The trip was full of these types of occurrences. I took Tylenol P.M. thinking it would replace the anxiety medication I left at home, and then had to walk the Vegas strip and watch a burlesque show high on P.M. medicine. Once I got my medicine by calling home, I overcompensated and took too much and in the morning I was found sleeping in a bed with a scorpion and once alerted I barely flinched. A few days later I lost two nights of sleep worrying about a well known female hotel ghost raping me because I read she was into male visitors, and various other bizarre events occurred on our two week married victory lap.

I have been able to create a witty and humorous persona to compensate for the darker side of myself, and in general through this I believe I have been able to make my default personality the bright one, as opposed to letting the dark one reign supreme. There are a lot more events in the spectrum of these dark episodes that are not funny, and those moments make me wish away any comedic skill to be able to never feel the darkness again, but I do admit I am grateful for being able to strike the balance I have.

The hardest part in all of this is that when things are good, you worry that lurking around any corner is the hockey masked killer waiting to ambush you with his machete made of hopelessness and panic. When things are bad, your brain chemistry seems to change as you are in the embrace of it, and you forget ever feeling good before. There is a pervasive feeling that nothing good will ever come again. American existential psychologist Rollo May summed it up best when he said “Depression is the inability to construct a future.”

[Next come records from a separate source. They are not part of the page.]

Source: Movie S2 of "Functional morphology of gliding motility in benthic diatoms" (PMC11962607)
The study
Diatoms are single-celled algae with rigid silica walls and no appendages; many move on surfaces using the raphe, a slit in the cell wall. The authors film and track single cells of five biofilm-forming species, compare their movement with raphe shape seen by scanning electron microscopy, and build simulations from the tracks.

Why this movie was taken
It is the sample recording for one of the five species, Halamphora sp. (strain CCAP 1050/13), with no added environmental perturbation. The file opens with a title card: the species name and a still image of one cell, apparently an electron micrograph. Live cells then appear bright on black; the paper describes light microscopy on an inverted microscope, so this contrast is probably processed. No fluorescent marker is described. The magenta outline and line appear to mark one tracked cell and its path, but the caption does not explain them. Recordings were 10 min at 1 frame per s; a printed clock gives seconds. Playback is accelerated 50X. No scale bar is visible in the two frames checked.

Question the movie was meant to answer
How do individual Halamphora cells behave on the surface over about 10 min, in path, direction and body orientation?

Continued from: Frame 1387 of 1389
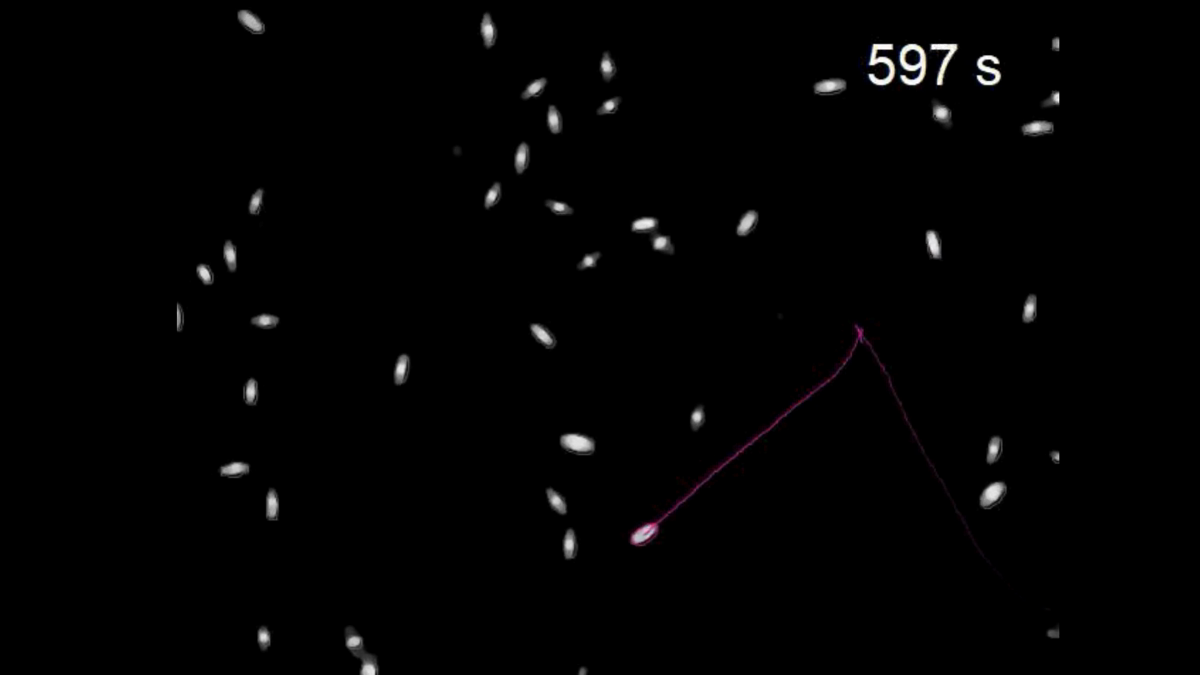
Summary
*Halamphora* has a rigid silica wall and no flagella, so its traction must act at the surface. In related diatoms, actin–myosin is thought to pull mucilage strands along the raphe; neither motors nor strands are visible here. Gliders travelled mostly lengthwise at about 0.3–1.8 µm/s, in different directions among resting cells, which rules out flow as the main driver.

From 15 to 198 s the tracked cell ran about 250 µm at a steady 1.4 µm/s along a gentle arc. It reversed near 310 s, and again at 435–456 s after dithering back and forth, when its axis turned about 85° clockwise, mostly within a minute. It then ran nearly straight to 597 s at about 0.9 µm/s. Other cells reversed too, nearly always with a clockwise swing. Contacts ended in passing, displacement or pivoting, and two gliders travelled together for about 80 s before parting. Most cells never visibly moved. The second half of the movie magnifies and replays the same recording.

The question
The movie answers this largely for active cells. They combine long, straight or gently curved runs, kept roughly parallel to the body axis, with occasional reversals in which the former rear pole leads. Sharp turns cluster around reversals or contacts, although some cells rotate in open space. Frames 811–985 show the long run, frame 1159 the first reversal's outcome, and frames 1333–1387 the second reversal and straight departure. Frames 337, 511 and 685 show other cells reversing.

Identities are less certain where outlines merge. The raphe and strands are unresolved, so the movie cannot show why cells turn or reverse.

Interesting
1. Reversals turn cells clockwise in this view: all 15 that could be followed automatically, in nine cells, swung by about 20–65° within half a minute on either side, though two small cells turned clockwise for most of the recording. Steady runs turned either way and little. Some cells kept the same sense through a reversal, though backing along one fixed arc should flip it. I am confident of the pattern, unsure of the cause. In *Craspedostauros*, interference reflection imaging tied reorientation to switching between one and two raphe branches (PMC13056149); the same imaging here could show whether one branch takes over at each reversal.

2. In the wide view, 55 of 76 outlines have the same position and angle at 24 and 576 s. They may be firmly attached, have idle motors, or lie with their raphes off the surface. The rest is clear, the reason unknown. Hours-long tracking, side-view imaging, detachment by controlled flow and viability staining could separate these.

3. One glider met the same resting cell twice, at about 420 and 579 s, and pivoted counterclockwise both times, about 35° in 3 s on the second (frame 727, replayed by frame 1387), while its neighbour stayed put. Off-centre traction may turn contact into redirection, helping cells spread. I am moderately sure contact caused it, because the cell was already turning before the second contact. Microfabricated posts at set impact angles, with and without an actin inhibitor, would test this.

I don’t think the right response to feeling this way is to hide it. I agree that some people can overshare, and I can sometimes fall into that camp, but if you are to hold in all of the madness, I believe it changes you for good, and your default becomes the dark, not the bright. I believe that in our American culture, my experience is not unique, but I don’t see others accepting it and bringing it out of the shadows the way I attempt to, and that scares me, because I believe sooner or later, the slasher becomes the slashed, or worse, you have a “I Spit on Your Grave” revenge narrative where the only success is a high body count which we see all too often in this modern day.